Hubert Feyrer posted a link to his summation of the Google Summer of Code projects for NetBSD.  Included is a description of DragonFly (and pkgsrc) developer Joerg Sonnenberger’s pkg_install work.
Joerg Sonnenberger’s getting rid of the compiled-on-DragonFly-1.4 pkgsrc binaries; building from source should still work, but an upgrade to 1.6 is probably a good idea anyway.
Some packages are going to be removed from pkgsrc in the next release. Maybe XFree86 too.
Joerg Sonnenberger has uploaded the full set of pkgsrc binary packages for pkgsrc-2006Q3 to his site. (See the earlier message for the link.) Please test, especially if you are a KDE or GNOME user.
Something I knew:Â You can set the environment variable PKG_PATH to the URL where binary pkgsrc packages are located, and pkg_add will automatically fetch from there.
Something I didn’t know: you can have multiple sites listed, as Petr Janda explains.
pkgsrc.dragonflybsd.org is a new, much-easier-to-remember CNAME for Joerg Sonnenberger’s packages.stura.uni-rostock.de binary pkgsrc package site for DragonFly.
Hubert Feyrer put together an interesting chart that shows the Makefile dependencies in pkgsrc. I’ve always wondered how people make directional charts from text data like that…
Joerg Sonnenberger is temporarily taking packages.stura.uni-rostock.de down for disk reorganization; there’s a bulk build of pkgsrc packages running for 1.6. Most packages built for 1.4.4 will work with 1.6, in any case.
I’ve updated the Handbook, and rebuilt the web version and the PDF. Most of the changes are the addition of Adrian Nida and Erik Wikstrom’s updates for pkgsrc.
To continue today’s all-pkgsrc day, Joerg Sonnenberger has the binaries for the 2006Q2 release of pkgsrc, built for DragonFly, available at:
ftp://packages.stura.uni-rostock.de/pkgsrc-stable/DragonFly/RELEASE/i386
(See message here) For those who don’t know it, the quarterly releases of pkgsrc are ‘known good’ releases, where all dependencies are up to date for that time, and only security updates are made to those releases. In other words, it’s like a ‘stable’ branch of pkgsrc.
Set PKG_PATH to the above URL + “/All” to be able to automatically install from that binary collection with pkg_add. If you want to upgrade, the quickest way to do so may be this strategy I thought up.

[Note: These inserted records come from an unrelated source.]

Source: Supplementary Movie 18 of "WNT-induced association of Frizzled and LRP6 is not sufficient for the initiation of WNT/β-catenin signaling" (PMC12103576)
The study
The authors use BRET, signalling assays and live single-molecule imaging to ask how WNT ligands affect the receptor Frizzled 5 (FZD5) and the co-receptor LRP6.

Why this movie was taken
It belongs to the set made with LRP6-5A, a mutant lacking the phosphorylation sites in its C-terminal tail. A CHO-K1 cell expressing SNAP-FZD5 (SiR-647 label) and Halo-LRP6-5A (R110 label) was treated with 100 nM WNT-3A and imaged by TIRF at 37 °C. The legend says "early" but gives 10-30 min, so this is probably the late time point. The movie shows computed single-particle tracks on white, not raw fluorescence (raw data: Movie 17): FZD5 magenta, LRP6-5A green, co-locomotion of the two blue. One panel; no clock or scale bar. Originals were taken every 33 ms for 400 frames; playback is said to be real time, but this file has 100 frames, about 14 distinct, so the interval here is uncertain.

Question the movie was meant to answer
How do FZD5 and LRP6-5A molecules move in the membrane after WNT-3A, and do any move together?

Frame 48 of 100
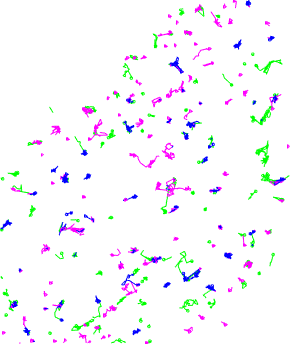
The plasma membrane of this CHO cell carries two halves of a WNT receptor: FZD5, a seven-pass receptor that binds the WNT lipid, and LRP6, a single-pass co-receptor. In the usual model, WNT-3A bridges them, kinases phosphorylate the LRP6 tail, and the tail then recruits Axin, stabilising β-catenin [PMC2654145] and helping receptors cluster into signalosomes. LRP6-5A lacks these phosphorylation sites, so the experiment asks whether WNT-treated receptors can still travel together without that step.

Both receptors are spread as single molecules or small assemblies over the adherent membrane. Some FZD5 and LRP6-5A tracks wander in long paths, while many stay in compact knots, suggesting confinement, although brief tracks also look compact. A path stays drawn while its molecule is followed, so a knot can also be a place the molecule has already left. Co-locomotion fills about a fifth of the track area, mostly as tight knots. Several LRP6-5A paths join shared segments, consistent with pairing or parting; a still frame cannot give the order.

Tail phosphorylation at these sites is apparently not essential for co-movement. In the set's single untreated LRP6-5A cell the shared fraction is near 6%, in line with a WNT-3A effect, but labelling density and cell differ. Shared tracks could also reflect a common compartment or endocytic site. The names follow this movie's legend: the matching fluorescence movie shows the two labels the other way round, so which receptor is which is uncertain.

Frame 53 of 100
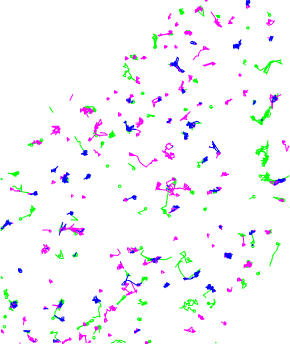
FZD5 and LRP6-5A pairing now looks dynamic, and one encounter supplies the order that the earlier still could not. Near the centre of the adherent membrane, an FZD5 signal was first detected beside an LRP6-5A path two frames before the still, and the two became a shared track one frame later. The shared path then lengthens across open membrane to about 0.8 µm by frame 52. In the matching fluorescence LRP6-5A is bright along this stretch, but FZD5 is barely above background, so LRP6-5A clearly travelled while its partner's company is weakly supported. At the tip, a second FZD5 spot appears just beyond the path and is joined to it by frame 53; this looks more like another FZD5 arriving than a pair parting. The older LRP6-5A stretch vanishes at the same moment because its track was broken, since LRP6-5A fluorescence is still there.

Such movement would argue against two molecules merely sitting in one fixed trap, but this case alone does not establish it. Most tight co-locomotion knots barely change, consistent with a confined population. Elsewhere, a new co-locomotion track appears near the upper cell edge, while a free LRP6-5A molecule toward the opposite side extends a nearly straight path.

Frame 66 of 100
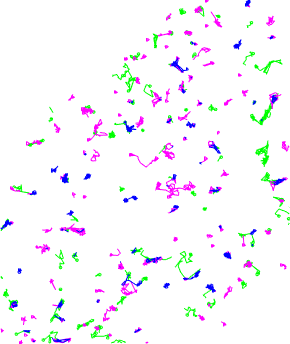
FZD5 and LRP6-5A keep exchanging partners, and the central pair shows both a clear joint spell and a parting. Its shared track resumes by frame 55, near where it began, with fluorescence from both receptors through frame 57. From frame 58 the two are followed separately: FZD5 makes a small loop on one side while LRP6-5A stays on the other, about half a micrometre away, and both remain detectable at first, so bleaching does not explain the split. Just below, an LRP6-5A path becomes shared for three frames and then continues as FZD5 alone.

Another possible separation lies toward the upper-left cell edge. A short shared segment leads to an LRP6-5A molecule that traces a free loop beside a still-compact FZD5. A neighbouring LRP6-5A track ends just as this loop begins, so the loop may belong to that neighbour. Nearby, another LRP6-5A steadily explores a branching patch without pairing.

Mid-cell, an LRP6-5A molecule appears beside overlapping FZD5 paths, moves onto their upper end and stays there as a new shared knot from about frame 59. Near the lower border a co-locomotion path lengthens. Several shared tracks disappear abruptly, probably through bleaching or loss of tracking, although internalisation is possible. Other tight knots hold their positions, consistent with a confined population that persists without the mutated phosphosites.

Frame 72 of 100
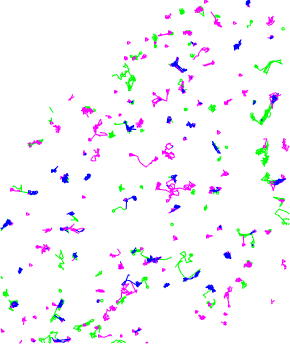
FZD5 and LRP6-5A give the clearest parting so far. In mid-cell, two shared spots sit side by side. At frame 67 LRP6-5A shoots about 0.4 µm from one of them toward the lower edge, then continues alone on a lengthening path, while FZD5 remains at the branch point and the neighbouring spot keeps both receptors. The first step is drawn as shared, but it lasts one frame and the matching fluorescence shows no FZD5 at its tip, so LRP6-5A most likely left alone. The fluorescence agrees: LRP6-5A signal at the old spot falls by more than half while FZD5 signal there hardly changes. Bleaching therefore cannot explain the split. Probably the contact was reversible, although LRP6-5A may have swapped in from the neighbouring spot.

The separation candidate near the upper-left edge stays unresolved: its free LRP6-5A loop vanishes, while its FZD5 partner remains and its track now joins a neighbouring FZD5 segment.

The central group of overlapping FZD5 paths adds only a short stretch. Many compact shared knots hold position, so lasting confinement and brief pairing continue side by side without the LRP6 phosphosites.

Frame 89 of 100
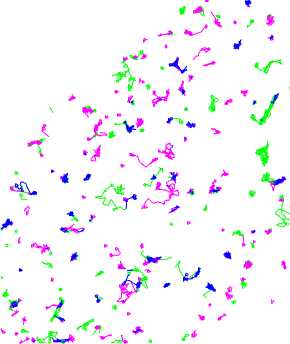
The LRP6-5A molecule that left its shared spot in mid-cell stays free, so that parting now looks more lasting than a missed detection. Its solo path lengthens into an arc about 1.4 µm wide and nears a compact LRP6-5A patch, while FZD5 signal remains by the old branch point. A swap with a neighbouring molecule is still possible.

Other apparent encounters are weaker. Nearby, a shared spot present from frame 82 is joined at frame 86 to a neighbouring LRP6-5A track by one long step, which then runs on alone; the linkage is doubtful. Higher up, an LRP6-5A molecule is first detected alone beside a compact shared knot at frame 86 and is linked to it two frames later, so it may have left unseen or just come close. Near the left edge a looping path is drawn as shared, but in the matching fluorescence both receptors stay at the original knot and the loop carries only weak FZD5 signal, so joint travel is not established there.

A central FZD5 molecule crosses fresh membrane alone, probably by free diffusion, while many tight shared knots hold position. Without the phosphosites, contacts therefore range from brief to lasting; this cell alone cannot show whether phosphorylation would lengthen them.

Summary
WNT-3A is thought to bridge FZD5 and LRP6 at the cell surface. Phosphorylation of the LRP6 tail then recruits Axin, which helps build signalosomes. LRP6-5A lacks those phosphorylation sites, yet at frame 48 it already shares tracks with FZD5 across the adherent membrane, alongside many unpaired molecules of each receptor.

Near the cell centre FZD5 joined an LRP6-5A path just before frame 48, and a shared path lengthened to frame 52, though its FZD5 fluorescence was faint. The two were clearly together at frames 55-57 and apart from frame 58. In mid-cell, LRP6-5A left a shared spot alone at frame 67 while FZD5 stayed; its solo path had become an arc about 1.4 µm wide by frame 89. A looping path near the left edge is drawn as shared, but the fluorescence does not support joint travel.

About two thirds of the shared marks at frame 48 are still drawn at frame 89, but only about half of those checked still carry both receptors' fluorescence; the rest are largely old track. No build-up of large assemblies is obvious. All 100 frames differ, but elapsed time is uncertain: about 3.3 s if they are consecutive, about 13 s if the 400 originals were thinned.

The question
The movie answers this partly. FZD5 and LRP6-5A both have mixed mobility, and some share positions after WNT-3A (all frames). In the matching fluorescence the two signals coincide clearly more than when one image is shifted by half a micrometre, so chance overlap alone does not explain it. Frames 55-58 best show a pair and its parting, frames 67-89 the clearest separation. Long joint travel is less certain. So the mutated phosphosites are apparently not required for association.

Compared with one cell each from the same set, co-locomotion fills about 22% of track area here at frame 48, 10% in early WNT-3A, 6% untreated, 5% for an unrelated receptor with LRP6, and 27% for wild-type LRP6 late after WNT-3A. This fits a WNT-3A effect, but density differs and many cells are needed. Shared tracks do not prove direct binding, and the early or late label remains unresolved. The fluorescence movie also shows the two labels the other way round from these tracks, so which receptor moved in each event needs checking with the authors.

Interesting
1. LRP6-5A may be freer after leaving FZD5. The mid-cell complex was compact, but its LRP6-5A travelled widely once alone (frames 67-89). FZD5 or its local compartment might restrain it. Confidence is low: this is one case, and the receptor names may be exchanged. Diffusion measured before and after many separations would test it.

2. Some LRP6-5A molecules stay within bounded membrane areas. Near the right side, one patch fills in by about a third from frame 48 to 89, yet its outer limits stay near 1.5 by 0.6 µm, and a neighbouring V-shaped path persists. Actin barriers or membrane folds could confine them. The boundary is clear; its cause is a guess. Imaging actin and membrane, then mildly disrupting actin, would test this.

3. Long-lived shared knots may mark trapping or endocytic sites. About half of those checked keep both signals in place from frame 48 to 89. In other work LRP6 signalling needs the AP2 clathrin adaptor, with clustering proposed in clathrin-coated areas [PMC12095580]. I am fairly sure of their persistence but not their identity; receptors stuck to the glass are possible. Clathrin or caveolin co-imaging, endocytosis inhibition and a surface-adhesion control would separate these.

Note that packages that have known security problems at release time are not found in /All, but rather in /vulnerable. This includes Firefox!
Joerg Sonnenberger has a Google Summer of Code project, improving pkgsrc’s pkg_install. He recently posted to tech-pkg@netbsd.org with a summary of progress.
The 2006Q2 version of pkgsrc is out, with a good number of updates. The announcement contains, among other things, the total packages in pkgsrc (6,110), supported platforms (12), and several mentions of how many more packages are compiling now on DragonFly thanks to Joerg Sonnenberger.
Dmitri Nikulin has a quick tip on how to remove some package dependencies in pkgsrc, in the (rare) chance that you don’t want and don’t need certain other programs.
Pkgsrc has regular quarterly releases, and the one for the second quarter of 2006 is starting up. These releases are designed to provide known stable points, or at least points more stable than pulling from CVS.
Let’s say you want to identify the pkgsrc packages on your system that are ‘leaves’, meaning no other packages are dependent on them. Johnny Lam, on the pkgsrc-users@ mailing list, has a short script to find just that.
I did not realize this, but if you want to browse SMB shares using KDE, KDE has to be compiled explicitly with support for it. The message linked happens to cover ‘show-options’, a handy pkgsrc option.
Joerg Sonnenberger’s been building from the most recent branch (2006Q1) of pkgsrc, and the binaries are now available. His existing packages were built from the current version of pkgsrc, i.e. from CVS.
Joerg Sonnenberger is removing old versions of postgres from pkgsrc, and reconfiguring the PHP, PEAR, and Apache packages to make the installable combinations a little more comprehensible.
If you use the OpenLDAP package(s) in pkgsrc, it’s undergone some changes that affect it and its dependencies.
The different Summer of Code projects for NetBSD have been posted. Since pkgsrc and NetBSD are still pretty intertwined, there’s pkgsrc-related work in there, and one of them is an improvement of pkg_install, by DragonFly developer (and package-building pro) Joerg Sonnenberger.